I Am Jack by Susanne Gervay brought back to me in vivid emotion a trying but very revealing experience in my early middle school life. While my hometown district was one of the pioneers of the middle school model, and the teachers were young and very innovative, the school could not easily shed its reputation for being “tough.” Rather than the mannered neighborhood that my elementary school was in, Estee pulled in kids from the entire city, including what was then dismissed as the bad sections of town. I did meet up with some badasses that I never would have encountered in my neighborhood of doctors and lawyers’ kids.  All walks of life had to mesh here, an experiment in egalitarianism. Academically, I found middle school very exciting, with the changing of classes, team teaching, tactile projects, and involved teachers. Parallel to this newfound joy was “Ron Manning,” a bad boy from wherever who took an immediate interest in me. His hands-on approach  increased in intensity with each day–hair pulling, tripping, lots of slapping.

I can’t remember now what the catalyst was that turned the situation around. I do remember him slapping me until I cried, then sitting in a very sympathetic vice-principal’s office, and my parents getting involved. But it turned out I was a lucky one on the bullying spectrum, because not only did Ron Manning stop tormenting me, he became my protector. I didn’t have to worry about anyone else treating me the way he had, because he looked out for me for  years after. I don’t know what made him target me in the first place, or why he turned out to be so protective, but I was not arguing with the turn of events.

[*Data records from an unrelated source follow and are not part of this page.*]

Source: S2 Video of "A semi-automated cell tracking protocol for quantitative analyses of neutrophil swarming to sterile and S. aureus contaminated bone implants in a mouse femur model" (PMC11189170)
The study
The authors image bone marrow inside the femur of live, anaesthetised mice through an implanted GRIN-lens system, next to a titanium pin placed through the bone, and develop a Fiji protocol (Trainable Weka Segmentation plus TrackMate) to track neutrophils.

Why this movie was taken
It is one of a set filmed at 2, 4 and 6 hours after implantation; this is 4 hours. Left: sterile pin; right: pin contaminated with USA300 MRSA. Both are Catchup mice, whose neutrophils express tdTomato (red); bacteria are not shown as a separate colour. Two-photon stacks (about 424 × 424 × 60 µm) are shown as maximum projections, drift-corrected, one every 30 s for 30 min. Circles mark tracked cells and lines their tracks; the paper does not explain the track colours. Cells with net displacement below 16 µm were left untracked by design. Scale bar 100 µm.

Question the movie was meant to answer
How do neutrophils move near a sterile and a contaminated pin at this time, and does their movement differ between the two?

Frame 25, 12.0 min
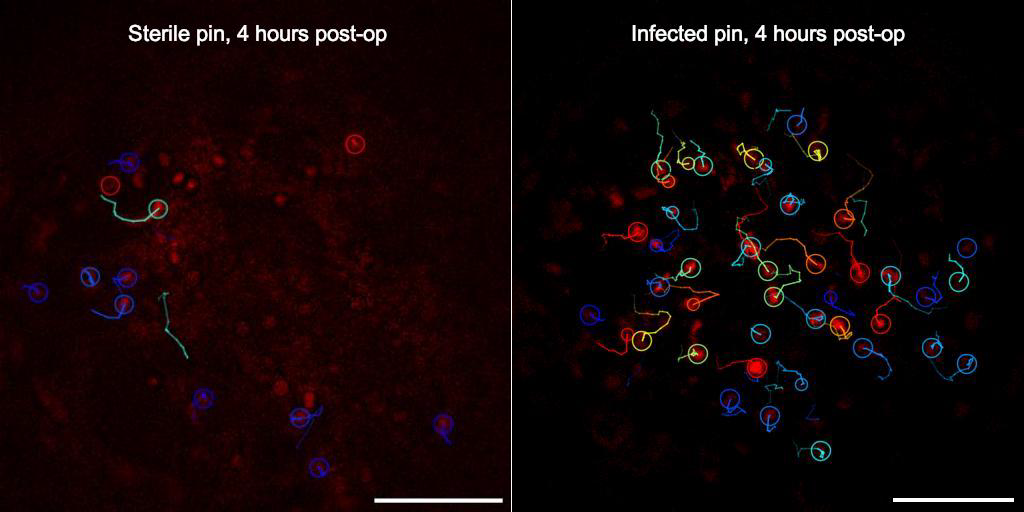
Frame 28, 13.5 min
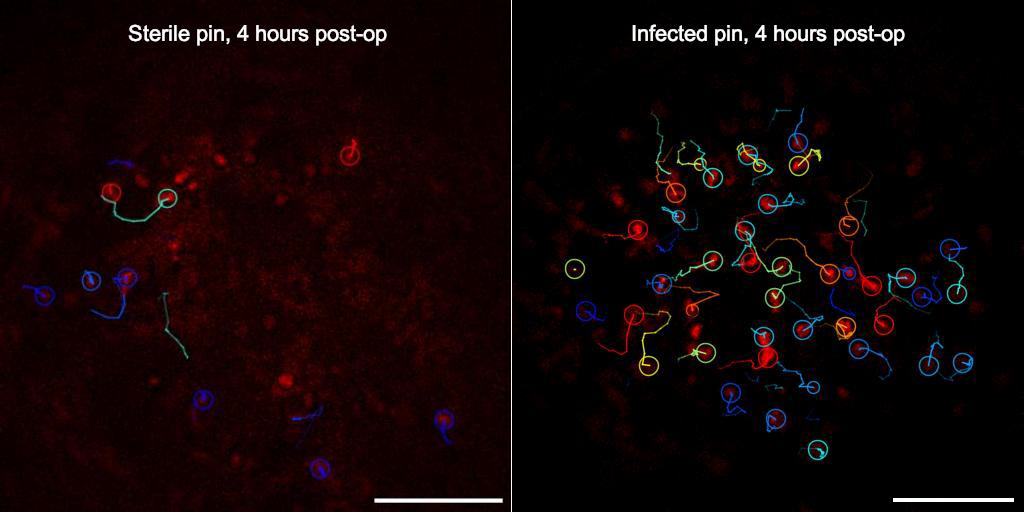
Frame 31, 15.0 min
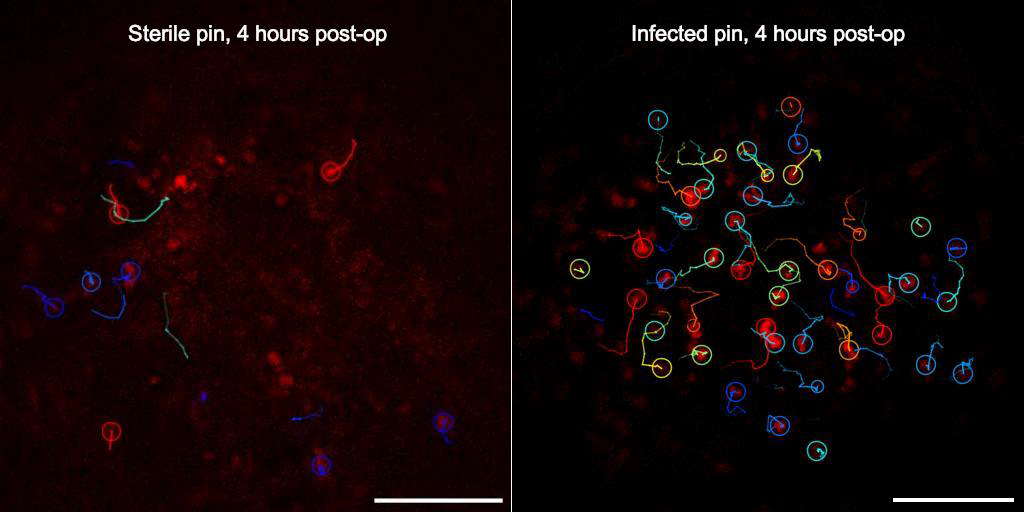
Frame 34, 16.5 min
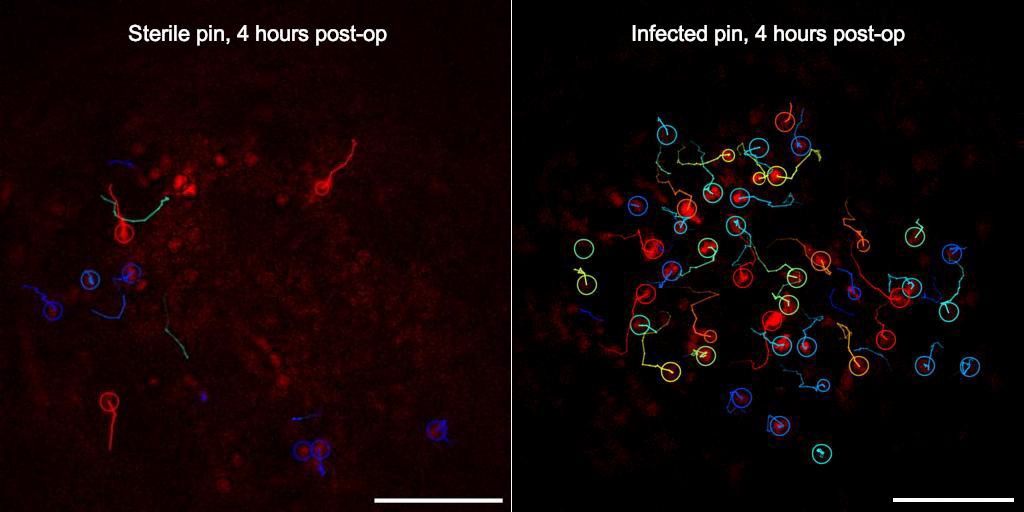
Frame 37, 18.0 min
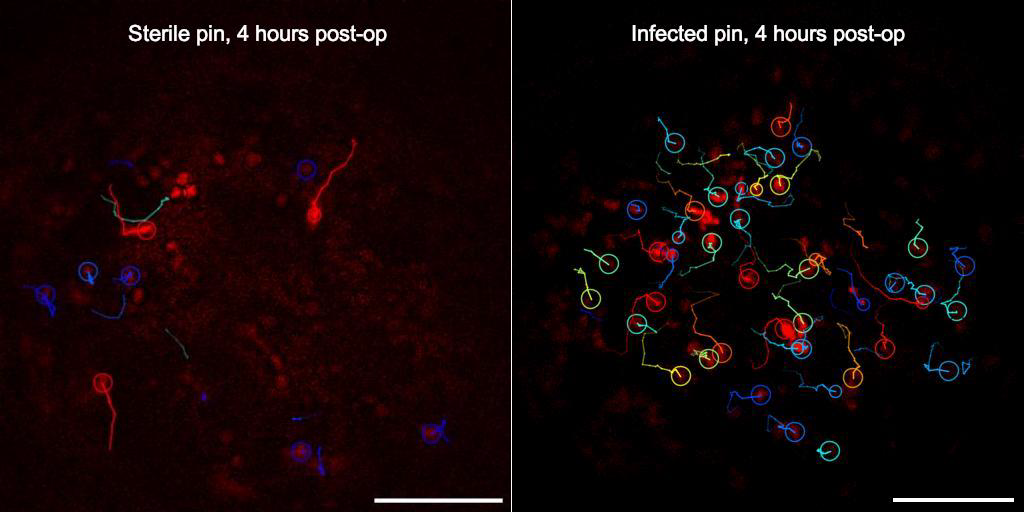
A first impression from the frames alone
The longest-lasting neutrophil group sits beside the sterile pin and is invisible to the tracking rule. Seen: two bright bodies appear by 12.0 min, a fast cell runs up and stalls, and three or four touching, shape-changing bodies remain to 29.5 min. They are uncircled, because cells displaced under 16 µm are left out. Inference: the cut-off designed to remove stationary cells also removes arrested cells, the very state expected in a swarm core, so counts of tracked cells can miss clustering. A damage focus, niche or vessel might hold them. A confound: other bright cells low in the same field fade before and around this time, so a small axial tissue shift may have brought the group into view.

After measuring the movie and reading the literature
Untracked neutrophil group beside a sterile pin
In one movie of a germ-free pin in a mouse femur, three to four neutrophils gathered at one spot and stayed for the rest of the film, and the tracking left them out, mostly because touching cells cannot be told apart and partly because they barely move, both limits the authors already state.

What cannot be tested comes first: without the raw Z-stack, neither the depth of the group nor what holds it there can be settled, and only one sterile mouse is shown.

What is seen: neutrophils gather at one spot in the upper left of the sterile field. Two bodies stand there at 11.5 min, three by 17 min, and three to four at 29.5 min. Spot area rises from about 2-23 to 179-299 pixels while the centre stays within about 7 µm. One dim body was there from the first frame. The group is not uniquely long-lived: a sterile group at 2 h and infected groups last as long or longer, and another window of this same field carries slightly more uncircled signal over the film.

Why it is invisible is only half as the first reader said. The one circled cell that reaches it in S2 is followed for about 42 µm and its track stops on contact. In S6, the same recording tracked by hand, three cells head for the spot; two are seen reaching it, one is dropped short, and the group stays uncircled. Ending tracks at contact is the written rule. When I linked the bodies with no cut-off, 2 of 4 tracks had net displacement under 16 µm and would have been removed, and 2 of 4 exceeded it. Both rules therefore matter.

A depth shift remains a partial confound. Upper-left background rises 24-31%, parts of the lower field fall, and neighbouring spots brighten at about the same time. It cannot make cells walk in sideways, but it may have revealed the founders.

The paper declares the blind spot: slow cells are excluded by choice, subtraction removes stationary cells 'and the nidus', and merging shortens tracks. The group is visible, uncircled and undiscussed in Fig 3A. Fig 2 appears to show the 2 h sterile field and Fig 4 concerns bacteria; neither shows this group. Clusters at sterile wounds are well known in zebrafish, and swarming at mechanical wounds in mouse colon.

One lead was not found in print. The registered spot is again among the busiest at 6 h (99.9th percentile), but only at the 88-91st at 2 h. Of eight busy 4 h windows it alone passes the 99th percentile at 6 h, yet the maps correlate 0.42 without it, so a cell-rich arc explains part of this.

Overall: a real small cluster, a declared blind spot, and a weak one-mouse hint of site re-use. Low to modest interest.

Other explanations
1. The 16 µm cut-off alone: 20%. For: 2 of 4 relinked bodies fall below it, and the legend. Against: the other 2 of 4 exceed it; the arriving cell was tracked until contact; hand tracking also leaves the group uncircled. That last point is not a clean test, because hand tracking was done after minimum-projection subtraction and may have skipped slow cells by choice.

2. Axial shift as main cause: 15-20%; likely a minor contributor. For: background up 24-31% upper left; neighbouring spots at (155,173) and (218,175) brighten around frames 24-36. Against: right half flat (0.93-1.02), stepwise growth over 6 min, lateral arrivals. Decisive test (raw Z-stack) cannot be run.

3. Stationary autofluorescent tissue: 5-10%. For: a dim body from frame 1. Against: shape change and added bodies.

4. Self-amplifying swarm round a dying cell: 10%. Against: only three to four cells, and a bright tracked cell passes within about 50 µm without joining. No death marker.

5. Normal resting place or vessel: not separable from 4. These overlap and need not sum to 1.

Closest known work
Nearest opened: PMC11189170 (source): same movie, same blind spot stated in general terms. Left over: this particular group, its arrivals and the 4 h/6 h site overlap.

PMC8298094 (opened in passages): at zebrafish tail wounds neutrophils form transient clusters (<1 h) that dissipate and re-form, or persistent swarms averaging 2.17 h around a pioneer that stops and rounds up. Same: clustering at sterile injury with inward arrivals, and re-forming clusters. Differs: organism, tissue, size, death shown.

PMC9802210 (opened in passages): swarming at biopsy wounds of mouse colon at 6 h, with similar neutrophil numbers in germ-free mice. Same: mouse, mechanical injury, hours after wounding. Differs: gut, no implant, massive recruitment.

Abstracts only: PMC7372224, PMC6856356, PMC10777075 (dense clusters are hard to resolve), PMC5735140 (LIMB method).

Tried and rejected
Saturation and repeated frames: rejected. Unrestricted phase correlation gave low zero-shift values, so registration was redone with the group masked. Infected panels did not register across times (0.22-0.25), so site re-use is untestable there. The trio detector and the body relinking are approximate: overlays hide circled cells and touching cells swap identity. My earlier statement that the group is mainly lost by merging was softened after relinking put 2 of 4 bodies under the cut-off.

In this book, eleven-year-old Jack finds himself in a similar situation when a bad boy named George Hamel gets him on his radar. It’s not long before Jack is ostracized and labeled “butthead” and afraid to go to school. The book also shows how children are self-protective in their own way. Jack is ashamed of his fall in status, and doesn’t want to tell adults who might be able to help him.

The reader gets a glimpse into why George Hamel singles out Jack. George has basic literacy problems. Jack is rather manic in his interests which is unpopular in his social strata , and he’s a bit annoying to others with his self-satisfied joking. He’s also goofy looking. Experts tell us that a bullied kid can survive his torment with at least one understanding adult in his life. Jack has a bunch of them: his mom, his soon-to-be-stepdad, and eventually, his teacher. His situation was similar to mine in that the bullies did learn a healthy fear of the consequences of their behaviors, and were led, one way or another, to interact peaceably with their former victims.

I Am Jack is illustrated by Cathy Wilcox and available from Tricycle Press. Readers in the later elementary grades are a good target audience for the novel.

2 comments for “I Am Jack

  1. May 27, 2011 at 4:22 pm

    Social Justice and Children’s Literature – What a terrific idea, exposing them to the real challenges of our day. Kudos all ’round.


  2. May 29, 2011 at 3:36 pm

    This is such an important website because these issues come up in public education so often and should not be ignored.
    I really enjoyed Peter’s blog about I am Jack. As a school principal, this is a topic that needs more and more attention.